* Instructions for the task *
In the data below, set down exactly the lines from the one containing "Frame 1, 00:00:00.000" up to and including the one containing "This HEK293 cell". Leave the pictures out.

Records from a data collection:

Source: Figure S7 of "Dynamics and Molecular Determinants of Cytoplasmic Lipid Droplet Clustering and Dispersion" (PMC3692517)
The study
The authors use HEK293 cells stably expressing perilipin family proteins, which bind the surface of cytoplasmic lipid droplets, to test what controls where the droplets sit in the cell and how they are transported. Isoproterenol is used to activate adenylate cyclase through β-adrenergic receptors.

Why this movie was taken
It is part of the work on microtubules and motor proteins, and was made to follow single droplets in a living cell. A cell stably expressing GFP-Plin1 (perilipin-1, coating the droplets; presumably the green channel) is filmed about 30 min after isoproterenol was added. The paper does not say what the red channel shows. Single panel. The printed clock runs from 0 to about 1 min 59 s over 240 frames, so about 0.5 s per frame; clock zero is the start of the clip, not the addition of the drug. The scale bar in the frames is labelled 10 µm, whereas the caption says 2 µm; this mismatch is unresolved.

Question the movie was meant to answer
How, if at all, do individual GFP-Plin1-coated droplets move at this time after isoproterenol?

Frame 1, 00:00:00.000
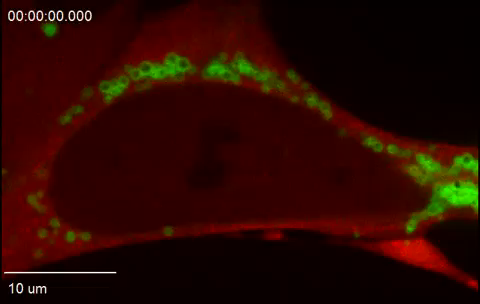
This HEK293 cell stores neutral lipid in cytoplasmic droplets, each an oily core bounded by a phospholipid monolayer to which perilipin-1 binds. GFP-Plin1 therefore outlines the larger droplets as rings around unlabelled cores. The second, unidentified label fills the cytoplasm and is weaker in the large oval nucleus, whose darker patches are probably nucleoli.

Isoproterenol acts through β-adrenergic receptors and adenylate cyclase to raise cAMP and activate PKA. In fat cells, PKA phosphorylates perilipin-1, which opens the droplets to lipases, and prolonged stimulation can disperse clustered droplets. Dispersal could depend on motors hauling droplets along microtubules, on loss of adhesion between droplets, or on both. Following single droplets should show whether they make directed runs, jiggle in place or stay tethered.

About 30 min into the drug, most droplets are still grouped. They line one side of the nucleus in chains and clumps and pack most densely in the narrow cytoplasm at one nuclear pole, while a few lie singly or in small groups around the opposite pole. Dispersal is thus absent or incomplete here, although without a pre-drug frame I can't say whether the scattered droplets broke away from clusters. The nucleus leaves only a thin cytoplasmic corridor along its flanks, which may itself confine droplets. Motion cannot be judged yet.

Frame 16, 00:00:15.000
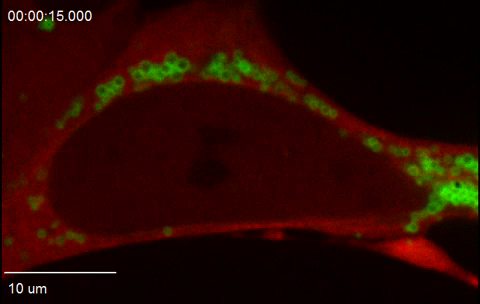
The droplets are mobile, and one already changes group. A faint droplet or pair starts just beyond the small clump over the nucleus, drifts toward the sparse pole and joins the elongated pair there by about 7 s. Most of its 1.5 µm or so (printed scale) is covered between 4 and 6 s, at roughly 0.5 µm/s, which a brief motor pull could give, although a slack tether or a jostle could too. Otherwise the droplets jostle locally. The two large clumps and the densest mass at the crowded pole keep their places, with neighbours shifting by about a droplet width or less. The string hanging from that mass stays attached, and the lone droplet in the thin corridor hardly moves. This looks like confinement by neighbours or tethers, probably agitated by thermal and cytoskeletal forces.

The small clump itself edges toward the sparse pole only in the last second or so, and the few droplets at that pole change their arrangement. At the crowded pole, several small droplets become separately visible near the cell edge by about 12 s. They may be leaving the cluster, but entry into the focal plane would look the same. PKA-driven release cannot be inferred from these short shifts.

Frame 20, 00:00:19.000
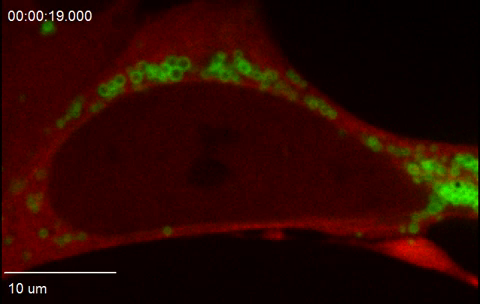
The droplets loosen locally within their clusters, but no cluster breaks up and no droplet makes a sustained run. In the clump toward the sparse pole, the droplet at its lower end parts from its neighbours within the first second or so and stays close to the nucleus, while the rest shifts slightly toward the larger clump. That reverses this clump's earlier drift, which favours back-and-forth agitation over steady motor hauling, though brief opposing motor pulls could do the same.

In the larger clump, a ring-shaped droplet at the near end becomes distinct from the main mass by 19 s, with a narrow gap between them. Contacts between droplets therefore seem to be weak and changeable, although slight tilting through the focal plane could also open such gaps. PKA phosphorylation of perilipin-1 may weaken adhesion, but nothing here tests that. The lone droplet in the thin corridor still holds its place, as would be expected if it is tethered or wedged.

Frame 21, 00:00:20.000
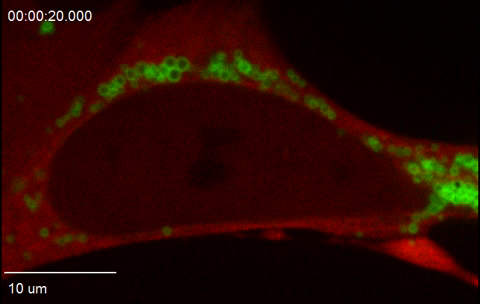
The droplets keep rearranging within about a droplet width, and the crowded-pole mass and its string hold their layout through this second. The clearest change is at the near end of the larger clump over the nucleus. Ring-shaped droplets there shift toward the neighbouring smaller clump and nearly close the space between the two groups. Droplets at this edge can therefore approach a new neighbour as well as part from an old one, so the gap noted at 19 s need not have been a step toward dispersal. Contacts probably form and loosen repeatedly, although droplets moving through the focal plane could contribute.

At the sparse pole, a small compact group opens into a V, showing local freedom where crowding is lower. A motor-driven droplet can travel about a micrometre in a second, so a brief pull could produce such a shift. One step cannot separate that from thermal or cytoskeletal agitation.

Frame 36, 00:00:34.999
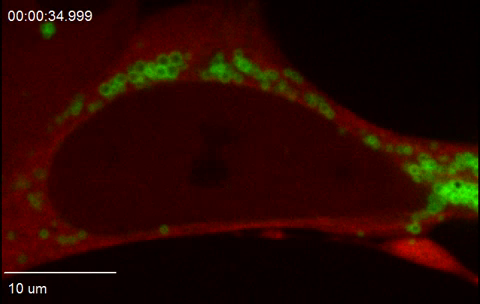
The droplets are still exchanging positions with near neighbours rather than dispersing; over these 15 s I see no sustained run. The approach between the two clumps over the nucleus lasts. A small ring bridges them at about 20–22 s, a hairline gap shows at 24–26 s, and ring-shaped droplets of the two groups are touching again from about 28 s to 35 s. Meanwhile the rings inside the larger clump repack. Contacts therefore loosen and re-form within a second or two without the groups moving apart, as expected if adhesion is weak but crowding keeps neighbours close.

At the sparse pole, the V brightens and fades while keeping roughly its shape and place, which suggests movement through the focal plane more than rearrangement; single droplets around it shift by only a few tenths of a micrometre (printed scale).

At the crowded pole, the mass and its string remain attached, but a small droplet becomes distinct in the row leading into the mass by about 32 s. It could be local separation or entry into the focal plane. The lone corridor droplet creeps about 0.2 µm, as expected for a wedged or tethered droplet. Confinement probably dominates here, although brief opposing motor pulls remain possible.

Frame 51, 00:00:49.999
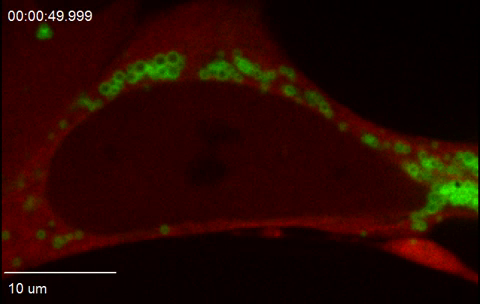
The droplets are still rearranging their contacts within confined groups, and no droplet makes a long run. The clearest change is in the clump toward the sparse pole. Two small droplets at its lower end, already faint before, sharpen at about 38 s, probably as they come into focus. The inner one then loses its bridge to the clump by about 42 s as the rest moves the other way, and by 48–50 s that rest has met the droplet beside the nucleus, so one clump loses and gains contacts within seconds. The two larger groups over the nucleus do the same: a narrow gap opens between them at about 40 s and is closed again by 50 s. Weak adhesion plus agitation probably suffices, although motors pulling in opposite directions could also contribute.

At the sparse pole, several separate droplets shift 0.4–0.5 µm away from the nucleus (by the printed scale), mostly by about 45 s, while the nuclear edge advances about 0.2 µm the same way. The nucleus thus accounts for part of this shared drift; local cytoplasmic flow or a common cytoskeletal pull could supply the rest.

At the crowded pole, the string's end droplet draws closer to the mass at 48–50 s and seems to gain a partner. The dense mass and corridor droplet hold their places.

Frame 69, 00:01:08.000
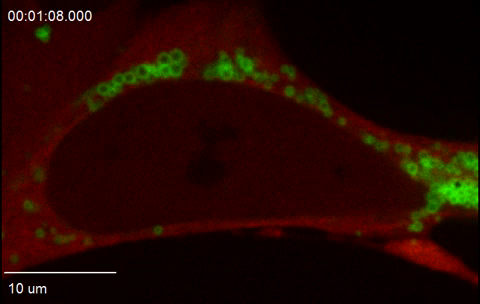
One droplet now runs out and back at motor-like speed while the rest reshuffle. The lone droplet between the flank group and the row leading into the crowded pole sits nearly still until about 59 s, then moves about 1.2 µm (printed scale) toward the row by 62 s. It reverses and covers about 2 µm in the next 2 s, roughly 1 µm/s, reaching the flank group, whose end droplet brightens as it arrives at 65 s. By 67–68 s it stands apart again. A fast, straight run with an abrupt reversal fits opposing microtubule motors better than diffusion. In COS1 cells kinesin-1 and dynein are both needed for normal droplet movement along microtubules [PMC4976208].

At the sparse pole, the droplet at the corridor end of the loose group moves about 1 µm into the mouth of the thin corridor between 61 and 64 s. Along the chain over the nucleus, loose droplets at its sparse-pole end have closed up against the ring-shaped members by about 59 s, and the row stays nearly continuous. The two small droplets strung beyond it fade in place by 68 s, probably by leaving the focal plane.

Both droplets in the thin corridor creep toward the sparse pole, about 0.6 and 0.4 µm, far slower than typical motor transport, so cytoplasmic flow or slow cytoskeletal drag is likelier. The dense mass keeps its place.

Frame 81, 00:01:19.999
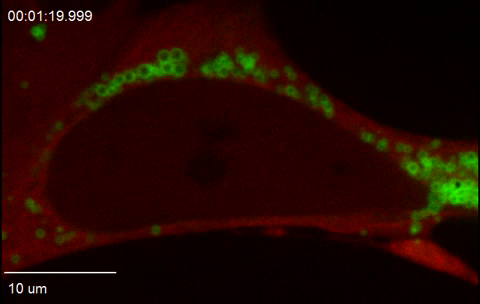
Two small droplets now travel and attach to a group, so droplets gather as well as part. From about 72 s, a small droplet comes into view in the cytoplasm outside the chain over the nucleus. It moves about 1.6 µm (printed scale) toward the chain in 3 s, at 0.5–0.8 µm/s, and stops against it by about 76 s, where it stays. It appears without a clear path before 72 s, so it may have risen into focus first. On the other side, the lone droplet beyond the flank group hovers until 69 s and is gone at 70 s, just as the group's end droplet brightens, as it also did at 65 s. Rejoining is therefore likelier than loss of focus, and needs a hop of about 1.2 µm in a second. Short motor runs fit both arrivals, with contact between droplets then holding them.

In the row leading into the crowded pole, two touching droplets part from about 74 s and stay separate, a gap of well under a droplet width.

In the thin corridor, the smaller droplet now creeps about 0.4 µm toward the crowded pole, while the larger one edges toward the sparse pole, so one shared flow does not explain both. Faint droplets appear along the sparse-pole nuclear edge by 80 s, probably from another focal plane. The dense mass stays put.

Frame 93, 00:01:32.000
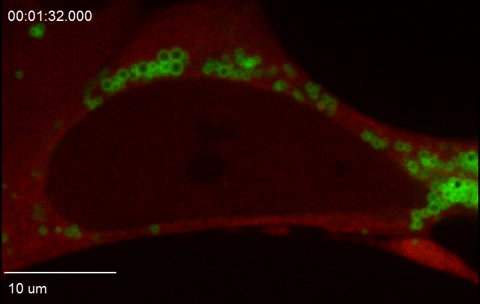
Contacts are again being made and lost within confined groups, without net dispersal. In the row leading into the crowded pole, the two droplets that parted at about 74 s come back together by about 86–92 s, so that gap was a reversible separation. The string below the dense mass stays attached. Between the larger groups, a pair beside the nucleus opens by 92 s. At the chain's sparse-pole end, the loose droplets open a gap from the ring-shaped members from about 86 s, while the small droplet that docked there earlier stays at the chain's side.

In the broad cytoplasm away from the nucleus, a lone droplet shifts about 1 µm (printed scale) in 12 s while the nearby clump moves much less. Most of this comes in one step between 82 and 84 s, at about 0.3 µm/s, followed by slow wandering. Intermittent pulling fits that pattern, though hindered diffusion or a jostle remains possible.

At the sparse pole, the loose droplets by the nucleus draw into a compact group, while others nearby fade in place, probably leaving the focal plane.

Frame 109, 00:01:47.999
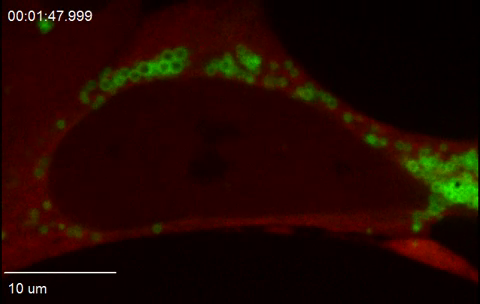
A pair of droplets now breaks away from the flank group and travels together. It detaches at about 93–94 s and moves about 1.9 µm (printed scale) along the narrow cytoplasm toward the crowded pole by 102 s, at a fairly even 0.2–0.25 µm/s. At 103 s the smaller member separates ahead, while the larger reverses and draws back about 0.8 µm by 108 s. Persistence followed by reversal fits opposing microtubule motors, the pair perhaps acting as one cargo until they pull apart; diffusion channelled by the thin cytoplasm remains possible.

In the broad cytoplasm, the lone droplet that had been wandering is found about 1.9 µm away one second later, at 94 s. If it is the same droplet, which seems likely as its old place is empty, this is the fastest movement so far.

The chain over the nucleus also opens. Between 97 and 100 s a gap divides its ring-shaped droplets, and by 101–102 s a ring again spans it, so even the larger droplets part and rejoin, although that ring may also have dipped out of focus. The opened pair beside the nucleus regroups, one droplet joining the flank group by about 100 s. Faint droplets along the sparse-pole nuclear edge sharpen nearly in place. The dense mass and its string hold, so local escape is not yet dispersal.

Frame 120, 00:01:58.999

* Task output *
Frame 1, 00:00:00.000
This HEK293 cell stores neutral lipid in cytoplasmic droplets, each an oily core bounded by a phospholipid monolayer to which perilipin-1 binds. GFP-Plin1 therefore outlines the larger droplets as rings around unlabelled cores. The second, unidentified label fills the cytoplasm and is weaker in the large oval nucleus, whose darker patches are probably nucleoli.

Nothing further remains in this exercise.